8. Le Comité estime que "la Charte des droits fondamentaux devrait dépasser le cadre d'une déclaration solennelle et constituer un véritable engagement politique, social et civique". Le Comité estime surtout que la Charte doit être un processus d'ouverture et participatif au niveau communautaire, dans lequel la société civile organisée puisse s'exprimer et assurer le plein respect et l'application des droits et des obligations repris dans la Charte. Au niveau institutionnel, le Comité considère qu'il représente la société civile organisée au niveau européen et, pour cette raison, dans le cadre d'un tel processus d'intégration et de révision, il conviendrait de lui octroyer formellement un statut consultatif correspondant à ses missions(5).

III. CONCLUSION

Il est vraisemblable, voire probable que l'adoption d'un "agenda social" marquerait plus qu'une étape, c'est-à-dire un tournant, dans la construction européenne. Le document de la Commission le dessine. Le souhait du Comité est, à ce stade, comme à d'autres à venir, d'aider à rendre la trajectoire nouvelle aussi visible et féconde que possible.

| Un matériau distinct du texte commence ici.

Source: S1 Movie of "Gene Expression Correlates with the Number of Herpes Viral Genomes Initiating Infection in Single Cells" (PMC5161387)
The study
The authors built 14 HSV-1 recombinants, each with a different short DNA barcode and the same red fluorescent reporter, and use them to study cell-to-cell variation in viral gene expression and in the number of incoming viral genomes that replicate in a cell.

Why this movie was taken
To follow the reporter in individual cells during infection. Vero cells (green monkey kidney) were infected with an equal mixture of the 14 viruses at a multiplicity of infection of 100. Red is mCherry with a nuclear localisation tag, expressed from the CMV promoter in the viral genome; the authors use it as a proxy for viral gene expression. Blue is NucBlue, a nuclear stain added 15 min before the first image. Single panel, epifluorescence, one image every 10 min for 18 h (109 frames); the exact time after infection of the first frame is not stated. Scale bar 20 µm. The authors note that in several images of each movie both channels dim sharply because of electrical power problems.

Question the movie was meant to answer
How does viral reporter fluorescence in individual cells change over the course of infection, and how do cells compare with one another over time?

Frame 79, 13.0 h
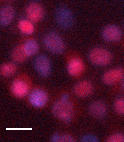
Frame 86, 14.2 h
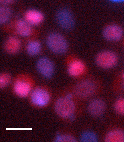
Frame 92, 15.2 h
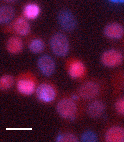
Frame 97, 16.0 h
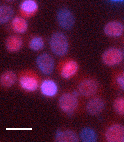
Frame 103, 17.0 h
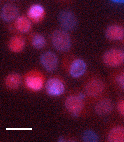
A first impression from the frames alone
Nuclear reporter is lost, regained and lost again while the NucBlue outline holds. Seen: nuclear mCherry falls by about 40% between 13.0 and 13.5 h while a haze spreads. It concentrates again at about 15.3-15.8 h as the haze shrinks, then slips once more by 17.3 h. The NucBlue outline stays nearly constant and does not condense. Known: NLS-tagged proteins leave a ruptured nucleus and return after resealing. Inference: a strongly expressing infected cell may repair its envelope late in infection, or its import may fail and recover as energy supply or pores are perturbed. It also means nuclear brightness is not a monotonic record of viral expression. Vertical movement or focus remains a real alternative in epifluorescence.

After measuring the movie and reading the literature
One infected nucleus leaks, then refills
Late in herpes infection, one cell's nucleus suddenly let its red viral reporter spill into the cytoplasm, stayed leaky for about an hour and a half, and then drew most of the reporter back in.

Late in infection HSV-1 damages the nuclear envelope; electron microscopy of Vero cells shows pores widened to as much as 400 nm (PMC6584977). Fixed cells cannot show whether a nucleus regains its barrier. In this movie one cell, 1 of 18 scored tracks, appears to do so.

No marker of a tear was imaged and no test for one can be run here, so rupture and repair are inferred. What is seen is reporter moving out and back.

At frame 80 the cell's 3xNLS-mCherry is sharply nuclear. One frame later nuclear red is 28% lower and haze covers the cytoplasm. The cytoplasm/nucleus ratio holds at 0.70±0.02 for frames 82-91, against 0.26±0.01 before. Between frames 90 and 95 the haze shrinks and nuclear red climbs from 124 to 164; the ratio ends at 0.39±0.02, so the return is incomplete. The red contour settles back on the NucBlue contour. Red summed around the cell stays roughly level. NucBlue edge slope is steady through this cycle (0.148, 0.156, 0.142), which argues against focus; NucBlue brightness, though, drifts down and correlates with the ratio at -0.64.

The reported second loss is not established: NucBlue blurs in the same frames (0.107), and the top cell is leaking beside it.

Other cells give limited help. A lower-right nucleus leaks at frames 79-81 and regains only part of its signal, with ratios that disagree by method. S2 has one weak, ambiguous edge cell; S3 could not be scored. A clear cycle is therefore absent from 2 of 2 other movies, and there is no uninfected control.

Loss and return of the permeability barrier is the best reading, at about 65%, because the same signature is the standard rupture-repair assay in uninfected cells (PMC8657813). Temporary import failure remains open; rounding of a diffuse cell fits less well, as the red matches the nucleus closely.

The source paper neither describes nor separates this. Fig 2 and S3 Fig plot one smoothed value per cell, and falls are assigned to cytopathic effect and focus. For this cell nuclear brightness fell by over a third without a matching loss of reporter; effects on the group results are untested. Searches found late envelope damage and uninfected repair, not both in one live infected cell. Confocal stacks of infected cells with the reporter, a large inert marker and BAF or CHMP4B would decide.

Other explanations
1. Import fails and recovers (energy, Ran gradient, pore gating) without a tear: about 20%. For: same redistribution. Against: loss nearly complete within 10-20 min; most neighbours unaffected. Not testable here.
2. Diffuse cell rounds up, so reporter only appears nuclear again: about 9%. For: haze shrinks as the cell looks rounder. Against: red becomes as narrow as NucBlue and centred on it (offset under 0.5 px); the one rounded leaky neighbour (top cell, from frame 97) shows an off-centre red crescent instead.
3. Focus or vertical movement: about 4% for the first cycle, a leading rival for the second loss. Against, first cycle: stable NucBlue edge. For: NucBlue brightness drift; late edge loss.
4. Neighbour overlap, spill or fusion: about 2% for the first cycle. Against: haze also lies on the side away from the bright top cell. It does affect late frames.
5. Lamp or electrical fault: under 1%; the recorded dip is frame 64 and field-wide.
A shared disturbance as trigger is open: two cells leak 10 min apart at frames 79-81, with no global intensity jump.

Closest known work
Nearest opened: PMC8657813. Uninfected HT1080 with mCherry-NLS; abrupt nuclear drop marks interphase rupture and re-accumulation marks ESCRT-dependent repair. Same signature and readout. Differs: no virus; repair curves compared at 35 min, here drop to return takes about 2.5 h.
PMC6584977 (opened): wild-type HSV-1 in Vero, 9-24 hpi, electron microscopy; pores up to 400 nm, impaired envelope, cites earlier herpesvirus envelope breakdown. Same virus, cell type and window; fixed cells, no reversal.
PMC13506004 (opened): HSV-1 entry causes nuclear DNA blebbing and envelope rupture in fibroblasts at 3 hpi; early, no late reporter return in passages read.
PMC6107581 (abstract only): ESCRT-III at the inner nuclear membrane in HSV-1 budding.
PMC11123513, PMC9617480 (abstracts only): rupture repair without infection.
Left as new: one live example of loss and return late in HSV-1 infection. Searches found no such case, within titles and abstracts of open papers only.

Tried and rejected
The automatic screen also flagged the cell first at y54 x20: rejected, a redder nucleus overlapped it and then moved away. Ring ratio after frame 97: rejected because the top cell leaks into it; the left sector is used instead. Second loss as a repeat rupture: not established. Cell at y88 x88 as a second cycle: ambiguous, the two ratios disagree. S3 traces with dips (13, 20): tracking jumps or overlap. Centre-right cell losing all red after about frame 97: terminal loss with a NucBlue ring. Illumination artefact for the two near-synchronous leaks: no field-wide change.

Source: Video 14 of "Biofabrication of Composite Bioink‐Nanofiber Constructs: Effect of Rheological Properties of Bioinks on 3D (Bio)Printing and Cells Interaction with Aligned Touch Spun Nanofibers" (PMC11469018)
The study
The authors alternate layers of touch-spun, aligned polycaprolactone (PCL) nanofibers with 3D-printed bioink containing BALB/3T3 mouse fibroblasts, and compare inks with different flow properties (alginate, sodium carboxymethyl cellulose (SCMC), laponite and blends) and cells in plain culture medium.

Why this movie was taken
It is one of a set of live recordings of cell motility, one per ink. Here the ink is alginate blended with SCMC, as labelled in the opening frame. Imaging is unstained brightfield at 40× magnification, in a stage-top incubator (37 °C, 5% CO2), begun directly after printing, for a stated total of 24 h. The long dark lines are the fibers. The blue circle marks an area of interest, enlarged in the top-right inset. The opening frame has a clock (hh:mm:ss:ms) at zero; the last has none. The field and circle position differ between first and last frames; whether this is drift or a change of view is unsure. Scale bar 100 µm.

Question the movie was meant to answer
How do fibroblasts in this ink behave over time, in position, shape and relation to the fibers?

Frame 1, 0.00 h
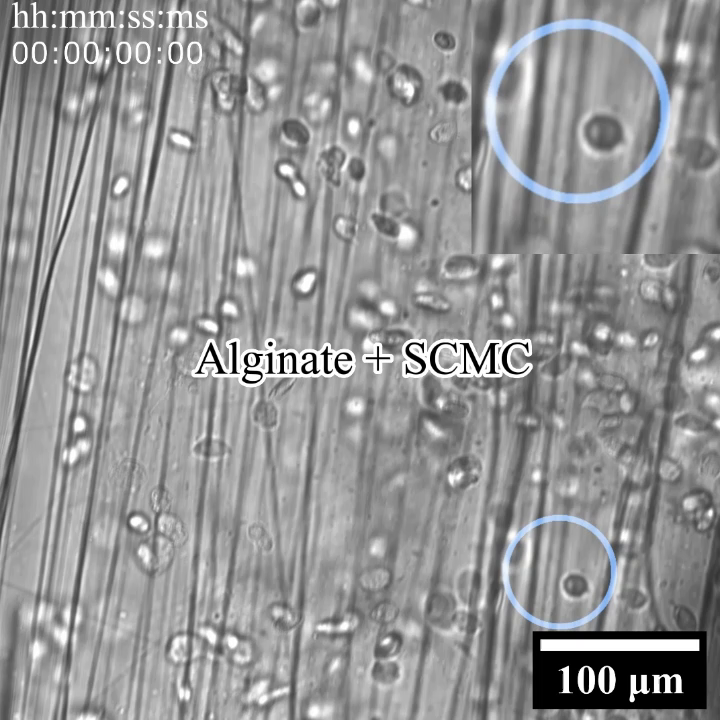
These BALB/3T3 fibroblasts have just been printed and show no sign yet of having gripped their surroundings: nearly all are round or oval, about 10-20 µm across, single or in small clumps. Fibroblasts are anchorage-dependent. Integrins bind adhesive proteins, actin-driven protrusions extend, and actomyosin contractility pulls the cell into a spread, migrating shape. Detachment before printing normally leaves them rounded, and rebuilding adhesions takes tens of minutes to hours.

The two materials offer them very different footholds. Alginate is bioinert and lacks recognition sites for cell adhesion receptors (PMC4195729); SCMC is also a polysaccharide without native integrin-binding sites, and mammalian cells lack enzymes to digest alginate, so the ink may both deny traction and hold cells in place. PCL has no such sites either, but it can adsorb adhesive proteins from serum, and in other systems aligned fibers direct fibroblasts to elongate and crawl along them. The recording therefore asks whether cells can reach the fibers through this ink and respond to them.

For now, the circled cell is compact, lying between fibers with only a tiny point on its margin and no extended protrusion. The few lens-shaped cells elsewhere do not consistently follow the fiber direction, so they are not evidence of guidance. Some cells look granular or faint, possibly damaged by printing, but cells lie at several depths and focus alters their brightness, so viability cannot be judged here.

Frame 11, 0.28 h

Bruxelles, le 19 octobre 2000.

Le Président

du Comité économique et social

Göke Frerichs

(1) Voir avis du CES sur "La lutte contre l'exclusion sociale".

(2) COM(2000) 379 final, préface, 3e paragraphe.

(3) Avis d'initiative du CES sur "Les travailleurs âgés".

(4) Avis d'initiative du CES sur la "Santé et sécurité sur le lieu de travail - application des mesures communautaires et nouveaux risques" - JO C 51 du 23.2.2000.

Avis du CES sur les "Lignes directrices pour les politiques de l'emploi des États membres en 2001".

(5) Avis d'initiative du CES sur "Vers une Charte des droits fondamentaux de l'Union européenne".